(INPUT MATERIAL begins)

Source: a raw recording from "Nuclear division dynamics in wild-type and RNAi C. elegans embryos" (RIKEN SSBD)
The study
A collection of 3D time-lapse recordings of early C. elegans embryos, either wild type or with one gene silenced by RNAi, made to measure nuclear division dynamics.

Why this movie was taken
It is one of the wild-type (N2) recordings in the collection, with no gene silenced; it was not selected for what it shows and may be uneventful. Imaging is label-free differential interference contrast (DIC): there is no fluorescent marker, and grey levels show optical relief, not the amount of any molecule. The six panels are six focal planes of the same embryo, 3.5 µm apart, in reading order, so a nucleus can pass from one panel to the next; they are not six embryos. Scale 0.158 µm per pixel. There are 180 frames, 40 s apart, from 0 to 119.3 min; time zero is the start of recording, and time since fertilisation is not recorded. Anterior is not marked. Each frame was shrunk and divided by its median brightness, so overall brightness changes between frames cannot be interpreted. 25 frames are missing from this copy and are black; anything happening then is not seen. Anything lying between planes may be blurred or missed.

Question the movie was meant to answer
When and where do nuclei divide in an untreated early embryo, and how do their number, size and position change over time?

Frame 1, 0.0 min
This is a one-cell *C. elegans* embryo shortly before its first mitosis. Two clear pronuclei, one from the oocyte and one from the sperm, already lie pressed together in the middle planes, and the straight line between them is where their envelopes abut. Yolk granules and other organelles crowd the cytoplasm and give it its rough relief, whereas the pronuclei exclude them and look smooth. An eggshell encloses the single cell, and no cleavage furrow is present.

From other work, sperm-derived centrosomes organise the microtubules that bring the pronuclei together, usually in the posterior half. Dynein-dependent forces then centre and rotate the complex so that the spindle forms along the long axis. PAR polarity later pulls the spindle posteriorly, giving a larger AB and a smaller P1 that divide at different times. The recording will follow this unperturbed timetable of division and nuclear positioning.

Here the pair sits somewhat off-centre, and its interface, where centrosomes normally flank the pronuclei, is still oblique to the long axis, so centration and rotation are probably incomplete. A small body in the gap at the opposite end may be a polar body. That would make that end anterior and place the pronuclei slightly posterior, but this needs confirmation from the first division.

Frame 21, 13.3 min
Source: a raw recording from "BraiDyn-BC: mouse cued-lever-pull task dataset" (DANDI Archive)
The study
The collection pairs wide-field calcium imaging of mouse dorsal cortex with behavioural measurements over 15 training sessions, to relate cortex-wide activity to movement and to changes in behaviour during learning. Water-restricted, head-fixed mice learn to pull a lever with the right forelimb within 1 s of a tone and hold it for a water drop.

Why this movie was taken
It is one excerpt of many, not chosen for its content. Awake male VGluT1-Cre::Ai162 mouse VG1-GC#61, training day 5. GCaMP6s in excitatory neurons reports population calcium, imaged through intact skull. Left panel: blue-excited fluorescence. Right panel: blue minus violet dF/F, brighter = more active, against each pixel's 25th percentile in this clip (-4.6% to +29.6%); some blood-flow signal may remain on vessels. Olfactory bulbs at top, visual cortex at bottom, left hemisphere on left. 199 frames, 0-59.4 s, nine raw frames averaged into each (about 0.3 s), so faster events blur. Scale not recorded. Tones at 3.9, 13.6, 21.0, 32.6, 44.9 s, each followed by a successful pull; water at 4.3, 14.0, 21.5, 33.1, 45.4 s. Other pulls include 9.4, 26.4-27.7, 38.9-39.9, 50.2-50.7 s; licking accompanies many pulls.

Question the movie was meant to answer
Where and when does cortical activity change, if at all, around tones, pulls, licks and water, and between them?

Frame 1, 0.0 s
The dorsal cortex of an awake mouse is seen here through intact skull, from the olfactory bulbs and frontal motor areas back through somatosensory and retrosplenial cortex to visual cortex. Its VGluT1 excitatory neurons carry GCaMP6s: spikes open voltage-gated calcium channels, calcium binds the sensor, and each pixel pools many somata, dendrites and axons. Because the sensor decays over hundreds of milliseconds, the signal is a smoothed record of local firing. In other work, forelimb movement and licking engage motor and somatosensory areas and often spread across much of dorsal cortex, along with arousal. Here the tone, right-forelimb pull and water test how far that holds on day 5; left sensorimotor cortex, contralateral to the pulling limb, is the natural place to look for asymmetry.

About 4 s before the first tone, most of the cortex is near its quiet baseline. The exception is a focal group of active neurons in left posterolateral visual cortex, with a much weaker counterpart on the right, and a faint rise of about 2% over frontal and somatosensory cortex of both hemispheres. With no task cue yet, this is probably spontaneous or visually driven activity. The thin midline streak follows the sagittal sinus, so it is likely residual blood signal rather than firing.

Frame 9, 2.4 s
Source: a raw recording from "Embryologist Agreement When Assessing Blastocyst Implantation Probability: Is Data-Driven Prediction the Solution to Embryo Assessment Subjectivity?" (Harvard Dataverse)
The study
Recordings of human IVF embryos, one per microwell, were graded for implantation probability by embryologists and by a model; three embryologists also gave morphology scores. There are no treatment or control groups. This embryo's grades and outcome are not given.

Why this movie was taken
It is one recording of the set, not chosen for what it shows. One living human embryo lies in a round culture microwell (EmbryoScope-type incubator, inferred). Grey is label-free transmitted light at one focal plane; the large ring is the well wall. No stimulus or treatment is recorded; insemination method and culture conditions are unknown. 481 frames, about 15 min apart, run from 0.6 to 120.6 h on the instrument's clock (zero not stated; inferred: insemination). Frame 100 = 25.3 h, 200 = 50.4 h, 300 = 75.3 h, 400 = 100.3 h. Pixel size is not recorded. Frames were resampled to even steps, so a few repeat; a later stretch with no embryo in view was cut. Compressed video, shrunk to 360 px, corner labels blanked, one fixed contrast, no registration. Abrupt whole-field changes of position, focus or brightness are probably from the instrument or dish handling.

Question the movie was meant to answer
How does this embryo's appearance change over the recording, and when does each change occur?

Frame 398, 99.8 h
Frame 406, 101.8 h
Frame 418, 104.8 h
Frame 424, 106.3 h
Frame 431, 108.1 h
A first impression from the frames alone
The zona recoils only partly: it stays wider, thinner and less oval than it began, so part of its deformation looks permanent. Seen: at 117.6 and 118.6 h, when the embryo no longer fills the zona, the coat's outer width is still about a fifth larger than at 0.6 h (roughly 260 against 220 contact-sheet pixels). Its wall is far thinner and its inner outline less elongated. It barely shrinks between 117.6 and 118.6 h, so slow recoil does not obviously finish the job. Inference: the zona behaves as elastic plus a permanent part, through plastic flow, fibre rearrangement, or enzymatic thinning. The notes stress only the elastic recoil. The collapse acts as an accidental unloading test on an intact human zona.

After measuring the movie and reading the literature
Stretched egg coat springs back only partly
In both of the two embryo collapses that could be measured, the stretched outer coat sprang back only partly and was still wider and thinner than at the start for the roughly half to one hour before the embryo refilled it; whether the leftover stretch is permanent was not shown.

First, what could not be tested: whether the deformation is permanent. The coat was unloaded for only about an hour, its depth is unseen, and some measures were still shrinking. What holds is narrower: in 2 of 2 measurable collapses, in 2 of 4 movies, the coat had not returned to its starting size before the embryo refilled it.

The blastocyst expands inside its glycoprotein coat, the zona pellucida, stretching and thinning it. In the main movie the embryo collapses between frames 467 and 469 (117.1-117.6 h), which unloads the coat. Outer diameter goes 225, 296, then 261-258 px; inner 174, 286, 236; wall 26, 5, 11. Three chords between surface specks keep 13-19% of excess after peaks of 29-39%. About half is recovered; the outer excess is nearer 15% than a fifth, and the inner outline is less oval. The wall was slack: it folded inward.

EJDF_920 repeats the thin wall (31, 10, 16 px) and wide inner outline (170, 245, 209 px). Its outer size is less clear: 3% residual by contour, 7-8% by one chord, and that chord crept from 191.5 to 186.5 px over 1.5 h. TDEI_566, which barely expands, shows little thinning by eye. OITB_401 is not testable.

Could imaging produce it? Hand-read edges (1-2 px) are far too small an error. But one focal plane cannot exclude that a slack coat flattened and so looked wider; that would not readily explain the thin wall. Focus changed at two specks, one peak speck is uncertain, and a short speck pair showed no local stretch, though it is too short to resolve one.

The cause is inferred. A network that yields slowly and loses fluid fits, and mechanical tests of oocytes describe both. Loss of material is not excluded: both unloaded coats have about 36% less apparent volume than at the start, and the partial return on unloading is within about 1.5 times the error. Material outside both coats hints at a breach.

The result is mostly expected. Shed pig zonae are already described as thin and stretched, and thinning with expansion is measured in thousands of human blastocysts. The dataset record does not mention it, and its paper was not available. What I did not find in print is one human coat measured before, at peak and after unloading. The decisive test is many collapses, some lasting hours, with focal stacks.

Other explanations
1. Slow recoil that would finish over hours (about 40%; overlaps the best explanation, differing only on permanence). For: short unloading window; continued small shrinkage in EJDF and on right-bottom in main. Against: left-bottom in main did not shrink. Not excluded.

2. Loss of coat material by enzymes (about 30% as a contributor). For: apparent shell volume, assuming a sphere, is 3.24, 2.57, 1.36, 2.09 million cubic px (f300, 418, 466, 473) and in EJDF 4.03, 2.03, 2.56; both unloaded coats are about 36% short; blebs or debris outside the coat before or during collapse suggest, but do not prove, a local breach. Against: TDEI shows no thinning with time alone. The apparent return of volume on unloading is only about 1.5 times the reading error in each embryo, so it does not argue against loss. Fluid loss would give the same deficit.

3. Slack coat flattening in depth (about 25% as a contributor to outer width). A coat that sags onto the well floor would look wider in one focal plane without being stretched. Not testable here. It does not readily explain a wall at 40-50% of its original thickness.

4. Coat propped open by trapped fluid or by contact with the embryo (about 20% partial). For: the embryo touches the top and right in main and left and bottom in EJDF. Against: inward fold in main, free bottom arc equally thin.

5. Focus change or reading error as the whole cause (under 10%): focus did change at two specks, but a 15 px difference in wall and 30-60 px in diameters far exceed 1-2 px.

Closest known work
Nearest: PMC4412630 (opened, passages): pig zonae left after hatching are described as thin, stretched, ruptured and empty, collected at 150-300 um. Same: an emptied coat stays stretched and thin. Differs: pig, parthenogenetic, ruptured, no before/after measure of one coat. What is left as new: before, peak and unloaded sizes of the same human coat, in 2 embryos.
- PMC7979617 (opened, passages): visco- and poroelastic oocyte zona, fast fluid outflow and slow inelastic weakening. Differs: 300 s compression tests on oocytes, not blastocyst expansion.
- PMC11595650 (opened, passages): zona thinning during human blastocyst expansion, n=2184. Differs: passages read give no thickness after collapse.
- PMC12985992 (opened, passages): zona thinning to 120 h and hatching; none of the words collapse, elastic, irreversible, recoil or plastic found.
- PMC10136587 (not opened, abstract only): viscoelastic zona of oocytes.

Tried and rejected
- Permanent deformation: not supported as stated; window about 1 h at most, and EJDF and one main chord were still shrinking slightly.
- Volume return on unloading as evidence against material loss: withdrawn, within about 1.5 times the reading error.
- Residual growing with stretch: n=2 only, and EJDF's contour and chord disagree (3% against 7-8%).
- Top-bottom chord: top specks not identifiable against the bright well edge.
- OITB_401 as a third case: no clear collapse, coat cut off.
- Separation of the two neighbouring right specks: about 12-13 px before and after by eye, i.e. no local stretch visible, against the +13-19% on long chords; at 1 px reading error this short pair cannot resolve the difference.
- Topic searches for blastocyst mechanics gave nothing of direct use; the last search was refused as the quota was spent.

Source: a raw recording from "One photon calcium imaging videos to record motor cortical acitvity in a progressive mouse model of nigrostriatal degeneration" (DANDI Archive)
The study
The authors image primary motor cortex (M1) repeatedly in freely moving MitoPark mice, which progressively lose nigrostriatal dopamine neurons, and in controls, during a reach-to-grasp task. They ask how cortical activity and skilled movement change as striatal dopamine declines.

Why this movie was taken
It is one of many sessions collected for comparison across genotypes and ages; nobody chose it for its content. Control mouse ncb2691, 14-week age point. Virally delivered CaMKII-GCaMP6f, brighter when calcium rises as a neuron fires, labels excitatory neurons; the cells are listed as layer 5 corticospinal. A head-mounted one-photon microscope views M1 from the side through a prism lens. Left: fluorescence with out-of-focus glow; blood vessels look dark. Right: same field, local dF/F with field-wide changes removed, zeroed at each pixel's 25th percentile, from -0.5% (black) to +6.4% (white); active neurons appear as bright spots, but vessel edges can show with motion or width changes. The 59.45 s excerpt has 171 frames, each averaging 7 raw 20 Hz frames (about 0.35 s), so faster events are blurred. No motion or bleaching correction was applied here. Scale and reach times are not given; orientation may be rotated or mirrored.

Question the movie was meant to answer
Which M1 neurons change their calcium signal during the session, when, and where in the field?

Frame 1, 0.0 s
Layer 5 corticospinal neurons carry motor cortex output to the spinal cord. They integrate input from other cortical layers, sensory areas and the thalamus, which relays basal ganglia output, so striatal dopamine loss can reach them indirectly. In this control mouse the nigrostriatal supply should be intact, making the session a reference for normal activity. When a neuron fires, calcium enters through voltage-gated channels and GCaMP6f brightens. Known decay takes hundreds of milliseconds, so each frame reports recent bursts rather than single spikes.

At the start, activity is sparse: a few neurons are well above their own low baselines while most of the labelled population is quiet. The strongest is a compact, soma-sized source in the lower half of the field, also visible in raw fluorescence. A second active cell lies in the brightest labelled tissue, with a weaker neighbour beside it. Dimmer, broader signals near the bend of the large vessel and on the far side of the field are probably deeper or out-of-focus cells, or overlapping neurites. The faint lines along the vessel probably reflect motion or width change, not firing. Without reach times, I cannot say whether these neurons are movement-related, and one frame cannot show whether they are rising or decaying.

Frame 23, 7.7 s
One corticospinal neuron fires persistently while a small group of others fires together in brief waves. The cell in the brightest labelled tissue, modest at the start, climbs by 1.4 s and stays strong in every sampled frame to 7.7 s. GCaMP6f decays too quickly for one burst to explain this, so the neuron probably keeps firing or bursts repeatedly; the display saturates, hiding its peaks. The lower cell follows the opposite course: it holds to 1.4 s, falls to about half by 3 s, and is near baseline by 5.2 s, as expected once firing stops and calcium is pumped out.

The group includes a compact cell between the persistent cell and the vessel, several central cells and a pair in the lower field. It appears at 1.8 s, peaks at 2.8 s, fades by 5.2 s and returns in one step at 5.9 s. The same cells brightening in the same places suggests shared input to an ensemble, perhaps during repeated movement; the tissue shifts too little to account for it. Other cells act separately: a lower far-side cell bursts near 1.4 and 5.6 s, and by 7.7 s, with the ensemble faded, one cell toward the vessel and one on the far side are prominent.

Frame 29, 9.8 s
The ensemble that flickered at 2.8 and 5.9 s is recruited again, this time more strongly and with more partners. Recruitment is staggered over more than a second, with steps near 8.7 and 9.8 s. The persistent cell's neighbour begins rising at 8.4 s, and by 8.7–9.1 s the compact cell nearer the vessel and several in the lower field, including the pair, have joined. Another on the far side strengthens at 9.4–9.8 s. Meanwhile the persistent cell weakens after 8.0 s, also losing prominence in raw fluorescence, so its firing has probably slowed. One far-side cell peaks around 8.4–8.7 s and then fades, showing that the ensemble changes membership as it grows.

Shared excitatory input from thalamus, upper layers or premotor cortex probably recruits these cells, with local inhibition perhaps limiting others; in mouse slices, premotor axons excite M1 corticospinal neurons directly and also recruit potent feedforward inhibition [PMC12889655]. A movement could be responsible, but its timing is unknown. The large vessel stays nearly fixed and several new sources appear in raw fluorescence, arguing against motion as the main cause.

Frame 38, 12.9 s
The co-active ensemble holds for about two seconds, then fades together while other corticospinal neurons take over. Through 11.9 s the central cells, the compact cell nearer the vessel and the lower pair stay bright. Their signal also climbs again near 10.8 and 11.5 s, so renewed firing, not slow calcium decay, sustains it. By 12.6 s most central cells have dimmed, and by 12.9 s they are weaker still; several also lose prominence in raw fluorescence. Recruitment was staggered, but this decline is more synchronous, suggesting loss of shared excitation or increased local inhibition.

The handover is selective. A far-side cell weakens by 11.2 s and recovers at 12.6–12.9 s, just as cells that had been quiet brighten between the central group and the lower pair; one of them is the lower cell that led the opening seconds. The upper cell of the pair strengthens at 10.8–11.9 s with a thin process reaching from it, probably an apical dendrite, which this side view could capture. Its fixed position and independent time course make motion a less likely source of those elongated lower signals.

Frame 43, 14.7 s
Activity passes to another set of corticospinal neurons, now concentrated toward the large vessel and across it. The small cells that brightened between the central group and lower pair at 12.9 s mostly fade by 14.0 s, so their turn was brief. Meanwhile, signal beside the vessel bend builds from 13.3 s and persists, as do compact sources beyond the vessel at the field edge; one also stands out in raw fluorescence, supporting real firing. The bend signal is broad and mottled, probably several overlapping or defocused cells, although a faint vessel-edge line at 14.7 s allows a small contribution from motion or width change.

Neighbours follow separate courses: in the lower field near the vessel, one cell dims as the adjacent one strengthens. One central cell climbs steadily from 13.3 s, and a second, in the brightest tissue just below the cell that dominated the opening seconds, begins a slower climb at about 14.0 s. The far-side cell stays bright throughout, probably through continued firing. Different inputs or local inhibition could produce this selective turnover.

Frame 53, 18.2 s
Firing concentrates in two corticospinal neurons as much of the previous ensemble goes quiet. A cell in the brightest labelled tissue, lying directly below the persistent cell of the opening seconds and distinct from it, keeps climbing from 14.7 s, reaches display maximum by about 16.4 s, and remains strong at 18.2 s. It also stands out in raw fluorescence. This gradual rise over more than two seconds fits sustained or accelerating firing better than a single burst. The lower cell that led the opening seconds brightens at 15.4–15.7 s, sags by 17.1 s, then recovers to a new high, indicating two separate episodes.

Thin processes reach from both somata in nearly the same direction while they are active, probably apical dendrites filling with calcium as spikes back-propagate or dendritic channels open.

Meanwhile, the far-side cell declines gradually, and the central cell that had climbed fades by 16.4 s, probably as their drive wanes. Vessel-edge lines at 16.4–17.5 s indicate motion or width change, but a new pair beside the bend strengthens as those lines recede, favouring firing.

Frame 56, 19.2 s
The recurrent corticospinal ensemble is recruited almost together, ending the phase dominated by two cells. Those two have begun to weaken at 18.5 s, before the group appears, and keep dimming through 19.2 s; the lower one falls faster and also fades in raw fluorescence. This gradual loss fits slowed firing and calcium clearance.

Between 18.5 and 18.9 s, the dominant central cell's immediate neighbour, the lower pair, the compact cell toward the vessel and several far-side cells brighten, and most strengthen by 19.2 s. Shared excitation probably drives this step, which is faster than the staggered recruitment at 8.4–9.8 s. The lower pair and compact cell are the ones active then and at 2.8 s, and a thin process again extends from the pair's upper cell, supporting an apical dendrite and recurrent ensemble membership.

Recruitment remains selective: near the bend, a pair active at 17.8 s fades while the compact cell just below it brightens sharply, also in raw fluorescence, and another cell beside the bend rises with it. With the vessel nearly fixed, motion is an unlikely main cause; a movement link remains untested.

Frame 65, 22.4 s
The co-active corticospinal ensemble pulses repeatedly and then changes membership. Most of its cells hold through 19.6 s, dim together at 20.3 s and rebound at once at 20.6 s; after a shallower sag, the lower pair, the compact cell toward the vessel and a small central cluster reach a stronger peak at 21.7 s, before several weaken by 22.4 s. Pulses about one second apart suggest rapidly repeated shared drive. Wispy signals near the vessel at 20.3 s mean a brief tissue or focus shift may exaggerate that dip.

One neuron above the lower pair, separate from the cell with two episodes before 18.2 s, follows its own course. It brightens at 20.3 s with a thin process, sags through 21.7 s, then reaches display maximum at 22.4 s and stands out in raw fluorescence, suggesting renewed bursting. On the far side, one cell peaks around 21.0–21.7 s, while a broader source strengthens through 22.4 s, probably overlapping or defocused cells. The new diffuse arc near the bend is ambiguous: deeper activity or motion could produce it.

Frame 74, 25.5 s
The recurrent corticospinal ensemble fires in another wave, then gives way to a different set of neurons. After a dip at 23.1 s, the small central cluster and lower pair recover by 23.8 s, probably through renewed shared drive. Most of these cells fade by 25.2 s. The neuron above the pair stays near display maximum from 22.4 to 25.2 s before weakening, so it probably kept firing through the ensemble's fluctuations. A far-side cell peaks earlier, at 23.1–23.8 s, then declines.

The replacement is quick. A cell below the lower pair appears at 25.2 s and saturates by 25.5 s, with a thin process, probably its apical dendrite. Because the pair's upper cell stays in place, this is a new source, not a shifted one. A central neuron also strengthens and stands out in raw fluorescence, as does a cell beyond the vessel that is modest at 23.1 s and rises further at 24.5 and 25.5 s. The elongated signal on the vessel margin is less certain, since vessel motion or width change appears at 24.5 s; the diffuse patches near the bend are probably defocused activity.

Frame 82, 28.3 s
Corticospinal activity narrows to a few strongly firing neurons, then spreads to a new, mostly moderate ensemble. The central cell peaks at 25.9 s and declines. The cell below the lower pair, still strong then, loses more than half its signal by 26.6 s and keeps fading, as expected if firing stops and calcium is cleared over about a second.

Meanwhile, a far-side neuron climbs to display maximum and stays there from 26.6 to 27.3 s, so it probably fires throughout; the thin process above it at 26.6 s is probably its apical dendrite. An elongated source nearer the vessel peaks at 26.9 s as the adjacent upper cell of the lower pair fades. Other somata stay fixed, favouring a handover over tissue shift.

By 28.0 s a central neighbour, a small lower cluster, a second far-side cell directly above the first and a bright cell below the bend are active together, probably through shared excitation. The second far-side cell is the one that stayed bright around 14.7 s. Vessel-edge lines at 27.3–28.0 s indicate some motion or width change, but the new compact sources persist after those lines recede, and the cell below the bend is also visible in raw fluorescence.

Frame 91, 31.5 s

(INPUT MATERIAL ends)

_EXERCISE AIM_.
Above are the records. Copy the lines beginning at the one that has "Frame 398, 99.8 h" and ending with the one that has "Frame 431, 108.1 h", unchanged.

_COMPLETED EXERCISE_.
Frame 398, 99.8 h
Frame 406, 101.8 h
Frame 418, 104.8 h
Frame 424, 106.3 h
Frame 431, 108.1 h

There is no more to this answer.